4. Layoffs and the temporary 65% COBRA benefits continuation subsidy program increased COBRA enrollment.

For a departing worker, the cost of COBRA coverage is usually 102% of the full cost of coverage. This year, the federal government is paying 65% of the cost for eligible involuntarily terminated workers, and the workers are paying just 35% of the premiums. Ceridian Corp., Minneapolis, a benefits administration firm, says the subsidy increased the COBRA take-up rate to 18%, from 12%, at its client employers.

The increase in COBRA enrollment contributed to higher third-quarter claims costs, insurers say.

But the subsidy program may have held down the average amount of claims per COBRA enrollee, because the pool of workers willing to pay 35% of the full cost of coverage is healthier than the pool of workers willing to pay 102% of the cost of coverage, Mangan says.

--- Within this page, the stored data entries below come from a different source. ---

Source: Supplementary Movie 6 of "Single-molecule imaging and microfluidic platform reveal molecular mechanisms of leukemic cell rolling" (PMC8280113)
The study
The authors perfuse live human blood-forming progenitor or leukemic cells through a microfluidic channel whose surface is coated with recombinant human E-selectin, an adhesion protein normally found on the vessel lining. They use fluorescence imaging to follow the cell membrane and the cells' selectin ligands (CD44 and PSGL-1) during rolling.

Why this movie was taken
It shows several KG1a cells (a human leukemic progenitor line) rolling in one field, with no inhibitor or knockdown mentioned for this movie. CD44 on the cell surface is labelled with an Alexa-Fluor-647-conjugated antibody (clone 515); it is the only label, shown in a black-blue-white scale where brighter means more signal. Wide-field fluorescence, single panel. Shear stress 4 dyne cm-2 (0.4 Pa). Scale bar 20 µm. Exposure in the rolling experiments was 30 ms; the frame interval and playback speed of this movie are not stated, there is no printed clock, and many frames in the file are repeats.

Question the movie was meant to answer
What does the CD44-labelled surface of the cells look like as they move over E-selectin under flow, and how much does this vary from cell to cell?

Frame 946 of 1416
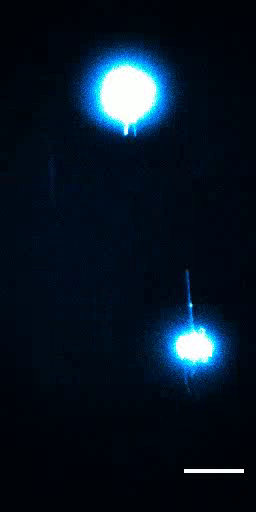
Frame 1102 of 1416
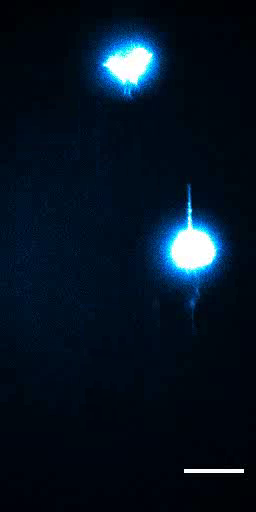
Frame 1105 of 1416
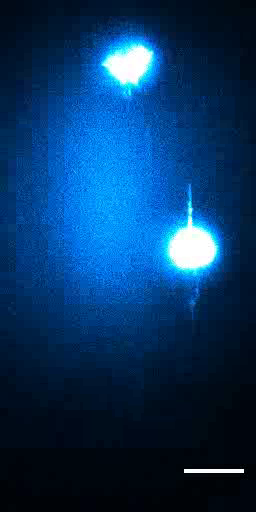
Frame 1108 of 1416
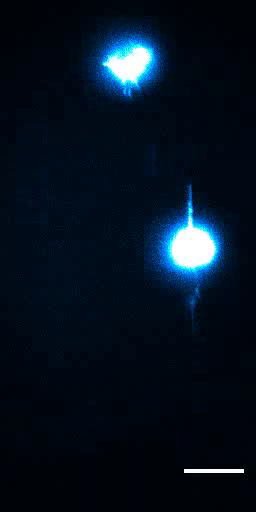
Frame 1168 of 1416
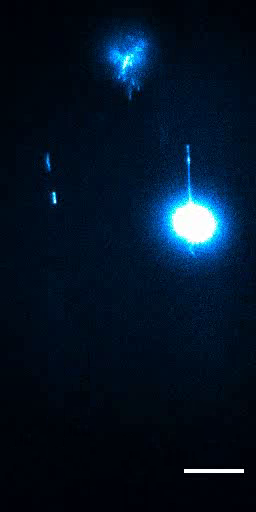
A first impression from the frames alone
The main CD44-bright bead behaves as a boundary that divides the tube into two segments. A second bead runs outward about 13 µm and stops at the main bead, which barely moves. At 847 the strand is sharp from body to bead but broad beyond it. During retraction the bead-to-tip segment stays near 12 µm in one strand and 4-5 µm in a later one, so shortening occurs mainly between body and bead. In the 1088-1108 strand the part nearer the cell is also brighter than the part beyond the beads. If flow drags beads outward, something must hold the main bead: a surface bond, a step in tube radius, a remnant of an actin-supported microvillus, or a trapped protein cluster. These explanations are inference.

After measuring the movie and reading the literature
Bright bead on a forward cell strand
On one thin strand ahead of a rolling leukemic cell, a small bright bead moves outward to a larger bead that later marks a change in brightness, but two other beaded strands do not show that the larger bead is a boundary.

The cause of the bead and of the brightness step could not be tested: there is only one label, no z-stack and no clock, and three of the four cell-strand measurements below come from a single cell. Supplementary pictures of CD44-labelled slings were not viewed.

Slings are membrane tubes that swing to the front of a rolling cell after a rear tether lets go. The first reader saw a bright CD44 bead that seemed to divide such a tube in two. I tested this with lab-frame kymographs and strand profiles.

On the first strand much of the description is there. A second bead runs outward 14.6 µm while the main bead shifts 1.4 µm. The joining falls in out-of-focus frames; afterwards one brighter bead remains. With the strand in focus, its cell side is 1.59±0.17 times brighter than the outer side. The sharp/broad contrast at frame 847 is focus.

The boundary reading fails outside that strand. A step is present on 1 of 2 usable strands, and a near-constant outer segment on 1 of 3 beaded slings. On the later strand the outer segment shrinks from 7.4 to 5.3 µm and the ratio is 0.91±0.08. In Movie 3 the outer segment falls from 6.7 to 1 µm while the bead is far from the cell. Even on the first strand it drops to 9.9 µm by frame 952.

Nor is the main bead held in place during retraction: it moves upstream at 0.156 px/frame, the tip at 0.182. Two-thirds of the cell-side shortening is the cell advancing. A patch carried on a tube reeled in at its base fits strands 1 and 3, at about 55%. It does not fit Movie 3, where the tip end shortens first, and it does not explain the step.

The step could come from two overlapping or fused tubes. An overlap in this movie gives about 1.8-fold at 1153-1162, but the ratio is inconsistent later and near the cell halo. The source shows merging tethers. A radius step is possible. Before the beads joined, the brightest part lay between them, which fits no simple two-segment tube.

Beads are expected: the source reports PSGL-1 clusters at anchoring points and actin patches on slings, and neutrophil tethers carry grape-like structures. What is left as new is one event: a bead's outward run to another bead on a sling, and the step seen there.

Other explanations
The probabilities below are for separate questions and need not add up.
(a) Overlap or fusion of a shorter with a longer tube as cause of the strand-1 step (about 35%). For: ratio 1.6. In this movie a longer sling appears over an earlier strand (tip at y≈185), and brightness past y≈189 is about 1.8 times that nearer the bead at 1153-1162 (4 frames). Tether merger is in Fig. 8a and Movie 7. Against: in later frames (1165-1192) that ratio falls to 0.8-1.6 and the region nears the cell halo, so this is weak support; no two legs were resolved on strand 1; the cellward part was dimmer before the beads joined.
(b) Radius or composition step at the main bead (about 15%). For: the step stays at the moving bead for 880-943. Against: none on strand 3; the pre-joining pattern has three segments.
(c) Surface bond at the main bead during retraction (about 5%). Against: it moves upstream. A brief hold at 844-868 is not excluded.
(d) Focus only: explains the 847 contrast, not the 880-943 step.
(e) Second bead sliding along the tube versus a membrane bulge travelling along it: cannot be separated.

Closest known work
Nearest: PMC4928115 (opened in passages): grape-like structures along tethers of rolling neutrophils, nature unknown, possibly microvillus remnants. Same: beads on tethers. Left as new: one bead's run to another and the brightness step at it, each seen once.
PMC8280113 (source, opened): clusters, actin patches, merger, retraction; no two-segment analysis in what was read.
PMC8230032 (opened in passages): tether review; membrane reservoir, slow retraction, coalescence known in vesicles and not known in rolling neutrophils.
Search abstracts only, not opened: PMC7018976 (beading from membrane heterogeneity), PMC6334941 (solid bodies moving along tethers, theory).

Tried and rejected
Focus-only origin of the step: rejected for 880-943 of strand 1. Surface bond of the main bead: rejected during retraction. Boundary as a general rule: rejected by strand 3 and Movie 3. Base shortening as a general rule: also contradicted by Movie 3. Strict addition of bead signals: not claimed (refocusing, display scaling, later fall to 5.5-8k). Repeat frames could not be mapped: kept frames always differ by more than about 4.5 units, so no speeds in time. Not done: Movie 1 segment lengths, Movies 4 and 5, supplementary pictures.

5. Individual health account plans continued to gain market share. About 4% of individuals in U.S. employer-sponsored group health plans are now in plans that offer health savings accounts or health reimbursement arrangements, up from 1% in 2005, according to the Employee Benefit Research Institute, Washington.

6. Researchers found that information technology might not be a magic wand for fixing the U.S. health care and health finance systems.

A team of researchers led by Ashish Jha says existing hospital electronic health record programs have done little to reduce the cost of care or improve quality. But the Jha team says health IT might pay off if it were being used better.